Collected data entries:
⁂

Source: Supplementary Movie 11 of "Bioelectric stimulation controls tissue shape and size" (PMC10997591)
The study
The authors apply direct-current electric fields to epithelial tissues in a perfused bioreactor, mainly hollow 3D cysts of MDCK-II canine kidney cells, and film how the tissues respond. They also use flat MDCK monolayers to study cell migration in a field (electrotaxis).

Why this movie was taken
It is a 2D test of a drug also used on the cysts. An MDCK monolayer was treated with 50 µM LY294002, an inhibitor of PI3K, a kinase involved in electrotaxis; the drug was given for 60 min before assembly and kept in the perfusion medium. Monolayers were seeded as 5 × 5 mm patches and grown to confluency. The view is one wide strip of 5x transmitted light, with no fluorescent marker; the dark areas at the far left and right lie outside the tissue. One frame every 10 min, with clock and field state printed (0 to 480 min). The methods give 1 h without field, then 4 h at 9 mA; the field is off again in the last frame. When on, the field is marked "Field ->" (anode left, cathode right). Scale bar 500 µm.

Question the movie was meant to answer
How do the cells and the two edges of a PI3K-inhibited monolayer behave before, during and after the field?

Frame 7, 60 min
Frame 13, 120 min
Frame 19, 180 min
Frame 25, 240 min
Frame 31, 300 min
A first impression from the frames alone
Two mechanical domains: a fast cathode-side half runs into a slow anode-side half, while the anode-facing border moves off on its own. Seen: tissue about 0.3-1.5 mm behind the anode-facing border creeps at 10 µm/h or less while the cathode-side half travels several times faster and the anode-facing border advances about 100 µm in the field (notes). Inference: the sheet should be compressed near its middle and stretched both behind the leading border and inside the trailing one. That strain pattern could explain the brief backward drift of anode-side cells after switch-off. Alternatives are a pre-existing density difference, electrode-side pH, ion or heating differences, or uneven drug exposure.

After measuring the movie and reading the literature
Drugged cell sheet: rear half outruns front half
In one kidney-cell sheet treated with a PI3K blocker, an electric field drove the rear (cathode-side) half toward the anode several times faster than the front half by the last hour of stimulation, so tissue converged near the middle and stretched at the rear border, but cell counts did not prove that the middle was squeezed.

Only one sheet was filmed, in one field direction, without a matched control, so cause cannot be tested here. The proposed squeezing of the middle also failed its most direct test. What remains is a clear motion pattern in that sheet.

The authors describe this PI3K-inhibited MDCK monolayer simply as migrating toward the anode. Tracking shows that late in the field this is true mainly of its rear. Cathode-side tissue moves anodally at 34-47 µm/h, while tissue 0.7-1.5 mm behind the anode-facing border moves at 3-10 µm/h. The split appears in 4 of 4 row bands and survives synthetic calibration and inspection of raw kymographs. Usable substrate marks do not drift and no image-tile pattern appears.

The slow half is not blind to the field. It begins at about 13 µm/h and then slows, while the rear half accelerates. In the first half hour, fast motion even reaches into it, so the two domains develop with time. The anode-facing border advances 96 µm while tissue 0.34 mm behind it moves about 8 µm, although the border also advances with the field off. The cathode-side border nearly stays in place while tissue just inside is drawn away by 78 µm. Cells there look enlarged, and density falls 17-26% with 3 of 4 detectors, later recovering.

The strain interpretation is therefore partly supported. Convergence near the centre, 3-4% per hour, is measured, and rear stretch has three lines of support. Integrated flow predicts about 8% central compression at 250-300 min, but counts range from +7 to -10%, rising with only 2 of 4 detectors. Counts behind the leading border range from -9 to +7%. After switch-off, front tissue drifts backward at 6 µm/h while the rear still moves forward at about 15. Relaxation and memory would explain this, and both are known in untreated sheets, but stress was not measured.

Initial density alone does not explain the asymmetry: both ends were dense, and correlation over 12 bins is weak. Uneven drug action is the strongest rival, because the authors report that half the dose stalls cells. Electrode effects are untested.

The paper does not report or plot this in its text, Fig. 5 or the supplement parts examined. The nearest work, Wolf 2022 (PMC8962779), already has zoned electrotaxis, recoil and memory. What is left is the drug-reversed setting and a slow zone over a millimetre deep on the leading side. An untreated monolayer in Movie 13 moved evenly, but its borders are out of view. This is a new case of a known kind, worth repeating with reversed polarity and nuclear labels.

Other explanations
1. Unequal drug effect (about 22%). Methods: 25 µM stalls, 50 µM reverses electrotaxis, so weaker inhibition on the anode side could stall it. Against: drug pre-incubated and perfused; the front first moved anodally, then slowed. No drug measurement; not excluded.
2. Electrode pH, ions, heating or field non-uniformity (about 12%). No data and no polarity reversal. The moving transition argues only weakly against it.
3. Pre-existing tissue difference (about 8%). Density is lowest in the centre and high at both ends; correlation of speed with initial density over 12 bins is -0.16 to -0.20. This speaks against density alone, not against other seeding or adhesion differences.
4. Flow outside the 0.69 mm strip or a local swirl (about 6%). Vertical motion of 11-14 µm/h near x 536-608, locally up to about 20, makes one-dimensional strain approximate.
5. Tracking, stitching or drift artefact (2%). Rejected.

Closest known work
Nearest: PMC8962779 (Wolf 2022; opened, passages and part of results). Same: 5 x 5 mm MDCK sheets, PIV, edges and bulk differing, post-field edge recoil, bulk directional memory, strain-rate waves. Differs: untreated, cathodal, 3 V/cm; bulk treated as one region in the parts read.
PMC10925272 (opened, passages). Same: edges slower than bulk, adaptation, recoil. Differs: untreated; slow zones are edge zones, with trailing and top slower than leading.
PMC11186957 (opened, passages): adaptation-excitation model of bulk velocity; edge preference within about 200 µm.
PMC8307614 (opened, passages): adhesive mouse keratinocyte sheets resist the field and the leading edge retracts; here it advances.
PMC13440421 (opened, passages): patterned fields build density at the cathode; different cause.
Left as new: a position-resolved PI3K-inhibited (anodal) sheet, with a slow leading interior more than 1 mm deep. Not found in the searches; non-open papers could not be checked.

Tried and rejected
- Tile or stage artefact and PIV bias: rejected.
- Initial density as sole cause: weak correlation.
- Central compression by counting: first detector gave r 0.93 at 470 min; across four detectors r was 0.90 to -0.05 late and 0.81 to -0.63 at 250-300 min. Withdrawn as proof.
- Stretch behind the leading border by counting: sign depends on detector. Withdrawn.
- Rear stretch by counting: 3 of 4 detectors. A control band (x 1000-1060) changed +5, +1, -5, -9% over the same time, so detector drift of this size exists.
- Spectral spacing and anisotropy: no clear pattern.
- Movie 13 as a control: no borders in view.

⁂

- **EXERCISE INSTRUCTIONS**:
Write out only the lines from the very start of the entries above to the line that includes "Why this movie was taken", both ends included, each one unchanged.

- **RESPONSE TO THE EXERCISE**:
Source: Supplementary Movie 11 of "Bioelectric stimulation controls tissue shape and size" (PMC10997591)
The study
The authors apply direct-current electric fields to epithelial tissues in a perfused bioreactor, mainly hollow 3D cysts of MDCK-II canine kidney cells, and film how the tissues respond. They also use flat MDCK monolayers to study cell migration in a field (electrotaxis).

Why this movie was taken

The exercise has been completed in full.